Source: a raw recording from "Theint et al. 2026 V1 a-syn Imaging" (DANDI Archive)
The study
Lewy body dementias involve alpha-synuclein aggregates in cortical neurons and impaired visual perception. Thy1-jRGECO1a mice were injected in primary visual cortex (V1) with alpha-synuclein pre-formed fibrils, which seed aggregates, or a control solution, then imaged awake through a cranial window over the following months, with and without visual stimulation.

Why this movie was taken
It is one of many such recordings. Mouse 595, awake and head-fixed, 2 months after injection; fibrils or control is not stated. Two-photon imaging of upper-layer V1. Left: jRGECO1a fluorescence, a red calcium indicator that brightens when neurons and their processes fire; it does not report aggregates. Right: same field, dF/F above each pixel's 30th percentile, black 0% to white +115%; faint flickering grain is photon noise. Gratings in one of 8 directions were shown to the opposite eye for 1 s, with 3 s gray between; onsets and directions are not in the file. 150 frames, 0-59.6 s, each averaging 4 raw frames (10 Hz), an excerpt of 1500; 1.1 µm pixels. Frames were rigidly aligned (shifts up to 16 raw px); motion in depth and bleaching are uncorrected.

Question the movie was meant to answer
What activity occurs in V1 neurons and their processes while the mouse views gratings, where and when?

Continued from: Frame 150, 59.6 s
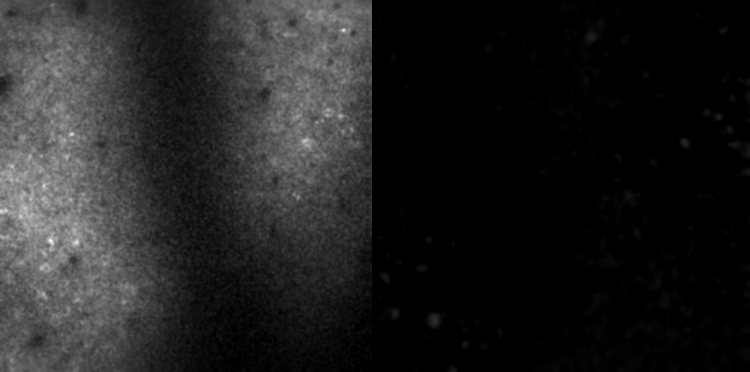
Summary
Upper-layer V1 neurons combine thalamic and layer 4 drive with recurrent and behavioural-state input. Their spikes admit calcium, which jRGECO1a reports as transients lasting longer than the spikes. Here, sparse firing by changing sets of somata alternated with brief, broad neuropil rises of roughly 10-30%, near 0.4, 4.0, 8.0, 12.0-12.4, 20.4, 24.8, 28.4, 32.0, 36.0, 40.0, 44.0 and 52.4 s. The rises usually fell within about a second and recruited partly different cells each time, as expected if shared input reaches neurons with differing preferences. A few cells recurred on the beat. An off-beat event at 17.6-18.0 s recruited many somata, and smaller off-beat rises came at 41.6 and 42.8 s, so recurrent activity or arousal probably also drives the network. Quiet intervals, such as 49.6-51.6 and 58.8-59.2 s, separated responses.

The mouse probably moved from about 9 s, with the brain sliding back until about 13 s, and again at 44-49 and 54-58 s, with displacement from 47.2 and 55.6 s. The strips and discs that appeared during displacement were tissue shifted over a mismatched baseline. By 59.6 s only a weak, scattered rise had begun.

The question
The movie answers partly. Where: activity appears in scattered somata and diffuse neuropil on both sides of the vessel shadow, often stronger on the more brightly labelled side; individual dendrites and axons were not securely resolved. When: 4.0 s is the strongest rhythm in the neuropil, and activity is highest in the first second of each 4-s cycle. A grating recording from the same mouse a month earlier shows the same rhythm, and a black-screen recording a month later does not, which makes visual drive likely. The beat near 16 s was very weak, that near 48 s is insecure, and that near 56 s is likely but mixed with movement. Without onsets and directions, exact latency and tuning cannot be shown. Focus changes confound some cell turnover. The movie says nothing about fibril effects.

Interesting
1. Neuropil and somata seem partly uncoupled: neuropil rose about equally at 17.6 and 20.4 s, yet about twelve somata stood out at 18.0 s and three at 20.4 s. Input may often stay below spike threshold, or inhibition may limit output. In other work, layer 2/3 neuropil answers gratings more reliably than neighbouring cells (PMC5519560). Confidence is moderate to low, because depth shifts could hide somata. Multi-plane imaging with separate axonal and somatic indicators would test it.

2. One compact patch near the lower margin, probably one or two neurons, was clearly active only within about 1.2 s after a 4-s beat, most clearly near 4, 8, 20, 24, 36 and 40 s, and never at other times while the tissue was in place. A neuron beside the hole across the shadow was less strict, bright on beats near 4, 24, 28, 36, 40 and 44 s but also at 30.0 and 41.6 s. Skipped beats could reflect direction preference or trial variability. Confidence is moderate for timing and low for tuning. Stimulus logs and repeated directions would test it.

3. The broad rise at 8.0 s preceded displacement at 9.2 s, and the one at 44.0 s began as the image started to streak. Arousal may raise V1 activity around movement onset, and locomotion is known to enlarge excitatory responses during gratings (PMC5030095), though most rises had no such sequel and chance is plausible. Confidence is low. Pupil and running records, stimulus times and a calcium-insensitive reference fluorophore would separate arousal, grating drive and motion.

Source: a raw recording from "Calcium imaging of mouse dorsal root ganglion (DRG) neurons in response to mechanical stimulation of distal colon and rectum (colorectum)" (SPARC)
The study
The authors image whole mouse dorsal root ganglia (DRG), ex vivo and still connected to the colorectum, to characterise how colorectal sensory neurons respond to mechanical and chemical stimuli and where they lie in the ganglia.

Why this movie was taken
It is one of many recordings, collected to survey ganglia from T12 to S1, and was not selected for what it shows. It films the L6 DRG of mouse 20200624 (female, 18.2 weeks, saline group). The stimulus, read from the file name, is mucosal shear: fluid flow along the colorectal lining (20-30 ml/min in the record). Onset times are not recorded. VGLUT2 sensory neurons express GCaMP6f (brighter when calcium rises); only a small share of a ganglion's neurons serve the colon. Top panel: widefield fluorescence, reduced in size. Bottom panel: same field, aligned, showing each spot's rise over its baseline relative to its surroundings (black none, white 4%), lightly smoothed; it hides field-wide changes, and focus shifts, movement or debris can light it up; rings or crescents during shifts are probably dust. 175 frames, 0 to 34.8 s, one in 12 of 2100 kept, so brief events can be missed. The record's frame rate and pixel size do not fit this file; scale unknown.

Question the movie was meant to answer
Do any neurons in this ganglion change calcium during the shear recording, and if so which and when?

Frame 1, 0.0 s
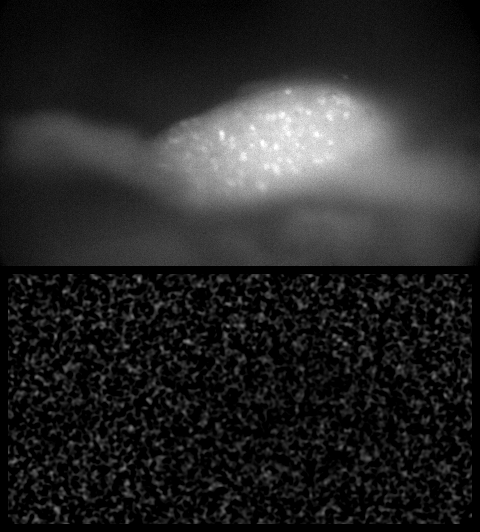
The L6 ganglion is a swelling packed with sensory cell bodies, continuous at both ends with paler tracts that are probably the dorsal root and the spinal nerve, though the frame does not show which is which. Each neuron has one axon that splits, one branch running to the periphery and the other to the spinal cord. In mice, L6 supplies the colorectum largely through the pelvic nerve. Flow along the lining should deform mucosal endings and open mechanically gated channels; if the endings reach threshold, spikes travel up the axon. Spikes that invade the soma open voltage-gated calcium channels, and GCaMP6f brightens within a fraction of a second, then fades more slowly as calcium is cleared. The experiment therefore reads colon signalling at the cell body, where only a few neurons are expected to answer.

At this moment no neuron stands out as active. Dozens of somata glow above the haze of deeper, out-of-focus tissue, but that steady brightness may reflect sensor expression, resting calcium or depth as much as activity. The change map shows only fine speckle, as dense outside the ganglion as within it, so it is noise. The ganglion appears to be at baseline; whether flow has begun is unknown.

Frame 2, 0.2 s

:: Exercise aim ::
Go through the material and set it down again exactly, but without any pictures.

:: Response below ::
Source: a raw recording from "Theint et al. 2026 V1 a-syn Imaging" (DANDI Archive)
The study
Lewy body dementias involve alpha-synuclein aggregates in cortical neurons and impaired visual perception. Thy1-jRGECO1a mice were injected in primary visual cortex (V1) with alpha-synuclein pre-formed fibrils, which seed aggregates, or a control solution, then imaged awake through a cranial window over the following months, with and without visual stimulation.

Why this movie was taken
It is one of many such recordings. Mouse 595, awake and head-fixed, 2 months after injection; fibrils or control is not stated. Two-photon imaging of upper-layer V1. Left: jRGECO1a fluorescence, a red calcium indicator that brightens when neurons and their processes fire; it does not report aggregates. Right: same field, dF/F above each pixel's 30th percentile, black 0% to white +115%; faint flickering grain is photon noise. Gratings in one of 8 directions were shown to the opposite eye for 1 s, with 3 s gray between; onsets and directions are not in the file. 150 frames, 0-59.6 s, each averaging 4 raw frames (10 Hz), an excerpt of 1500; 1.1 µm pixels. Frames were rigidly aligned (shifts up to 16 raw px); motion in depth and bleaching are uncorrected.

Question the movie was meant to answer
What activity occurs in V1 neurons and their processes while the mouse views gratings, where and when?

Continued from: Frame 150, 59.6 s
Summary
Upper-layer V1 neurons combine thalamic and layer 4 drive with recurrent and behavioural-state input. Their spikes admit calcium, which jRGECO1a reports as transients lasting longer than the spikes. Here, sparse firing by changing sets of somata alternated with brief, broad neuropil rises of roughly 10-30%, near 0.4, 4.0, 8.0, 12.0-12.4, 20.4, 24.8, 28.4, 32.0, 36.0, 40.0, 44.0 and 52.4 s. The rises usually fell within about a second and recruited partly different cells each time, as expected if shared input reaches neurons with differing preferences. A few cells recurred on the beat. An off-beat event at 17.6-18.0 s recruited many somata, and smaller off-beat rises came at 41.6 and 42.8 s, so recurrent activity or arousal probably also drives the network. Quiet intervals, such as 49.6-51.6 and 58.8-59.2 s, separated responses.

The mouse probably moved from about 9 s, with the brain sliding back until about 13 s, and again at 44-49 and 54-58 s, with displacement from 47.2 and 55.6 s. The strips and discs that appeared during displacement were tissue shifted over a mismatched baseline. By 59.6 s only a weak, scattered rise had begun.

The question
The movie answers partly. Where: activity appears in scattered somata and diffuse neuropil on both sides of the vessel shadow, often stronger on the more brightly labelled side; individual dendrites and axons were not securely resolved. When: 4.0 s is the strongest rhythm in the neuropil, and activity is highest in the first second of each 4-s cycle. A grating recording from the same mouse a month earlier shows the same rhythm, and a black-screen recording a month later does not, which makes visual drive likely. The beat near 16 s was very weak, that near 48 s is insecure, and that near 56 s is likely but mixed with movement. Without onsets and directions, exact latency and tuning cannot be shown. Focus changes confound some cell turnover. The movie says nothing about fibril effects.

Interesting
1. Neuropil and somata seem partly uncoupled: neuropil rose about equally at 17.6 and 20.4 s, yet about twelve somata stood out at 18.0 s and three at 20.4 s. Input may often stay below spike threshold, or inhibition may limit output. In other work, layer 2/3 neuropil answers gratings more reliably than neighbouring cells (PMC5519560). Confidence is moderate to low, because depth shifts could hide somata. Multi-plane imaging with separate axonal and somatic indicators would test it.

2. One compact patch near the lower margin, probably one or two neurons, was clearly active only within about 1.2 s after a 4-s beat, most clearly near 4, 8, 20, 24, 36 and 40 s, and never at other times while the tissue was in place. A neuron beside the hole across the shadow was less strict, bright on beats near 4, 24, 28, 36, 40 and 44 s but also at 30.0 and 41.6 s. Skipped beats could reflect direction preference or trial variability. Confidence is moderate for timing and low for tuning. Stimulus logs and repeated directions would test it.

3. The broad rise at 8.0 s preceded displacement at 9.2 s, and the one at 44.0 s began as the image started to streak. Arousal may raise V1 activity around movement onset, and locomotion is known to enlarge excitatory responses during gratings (PMC5030095), though most rises had no such sequel and chance is plausible. Confidence is low. Pupil and running records, stimulus times and a calcium-insensitive reference fluorophore would separate arousal, grating drive and motion.

Source: a raw recording from "Calcium imaging of mouse dorsal root ganglion (DRG) neurons in response to mechanical stimulation of distal colon and rectum (colorectum)" (SPARC)
The study
The authors image whole mouse dorsal root ganglia (DRG), ex vivo and still connected to the colorectum, to characterise how colorectal sensory neurons respond to mechanical and chemical stimuli and where they lie in the ganglia.

Why this movie was taken
It is one of many recordings, collected to survey ganglia from T12 to S1, and was not selected for what it shows. It films the L6 DRG of mouse 20200624 (female, 18.2 weeks, saline group). The stimulus, read from the file name, is mucosal shear: fluid flow along the colorectal lining (20-30 ml/min in the record). Onset times are not recorded. VGLUT2 sensory neurons express GCaMP6f (brighter when calcium rises); only a small share of a ganglion's neurons serve the colon. Top panel: widefield fluorescence, reduced in size. Bottom panel: same field, aligned, showing each spot's rise over its baseline relative to its surroundings (black none, white 4%), lightly smoothed; it hides field-wide changes, and focus shifts, movement or debris can light it up; rings or crescents during shifts are probably dust. 175 frames, 0 to 34.8 s, one in 12 of 2100 kept, so brief events can be missed. The record's frame rate and pixel size do not fit this file; scale unknown.

Question the movie was meant to answer
Do any neurons in this ganglion change calcium during the shear recording, and if so which and when?

Frame 1, 0.0 s
The L6 ganglion is a swelling packed with sensory cell bodies, continuous at both ends with paler tracts that are probably the dorsal root and the spinal nerve, though the frame does not show which is which. Each neuron has one axon that splits, one branch running to the periphery and the other to the spinal cord. In mice, L6 supplies the colorectum largely through the pelvic nerve. Flow along the lining should deform mucosal endings and open mechanically gated channels; if the endings reach threshold, spikes travel up the axon. Spikes that invade the soma open voltage-gated calcium channels, and GCaMP6f brightens within a fraction of a second, then fades more slowly as calcium is cleared. The experiment therefore reads colon signalling at the cell body, where only a few neurons are expected to answer.

At this moment no neuron stands out as active. Dozens of somata glow above the haze of deeper, out-of-focus tissue, but that steady brightness may reflect sensor expression, resting calcium or depth as much as activity. The change map shows only fine speckle, as dense outside the ganglion as within it, so it is noise. The ganglion appears to be at baseline; whether flow has begun is unknown.

Frame 2, 0.2 s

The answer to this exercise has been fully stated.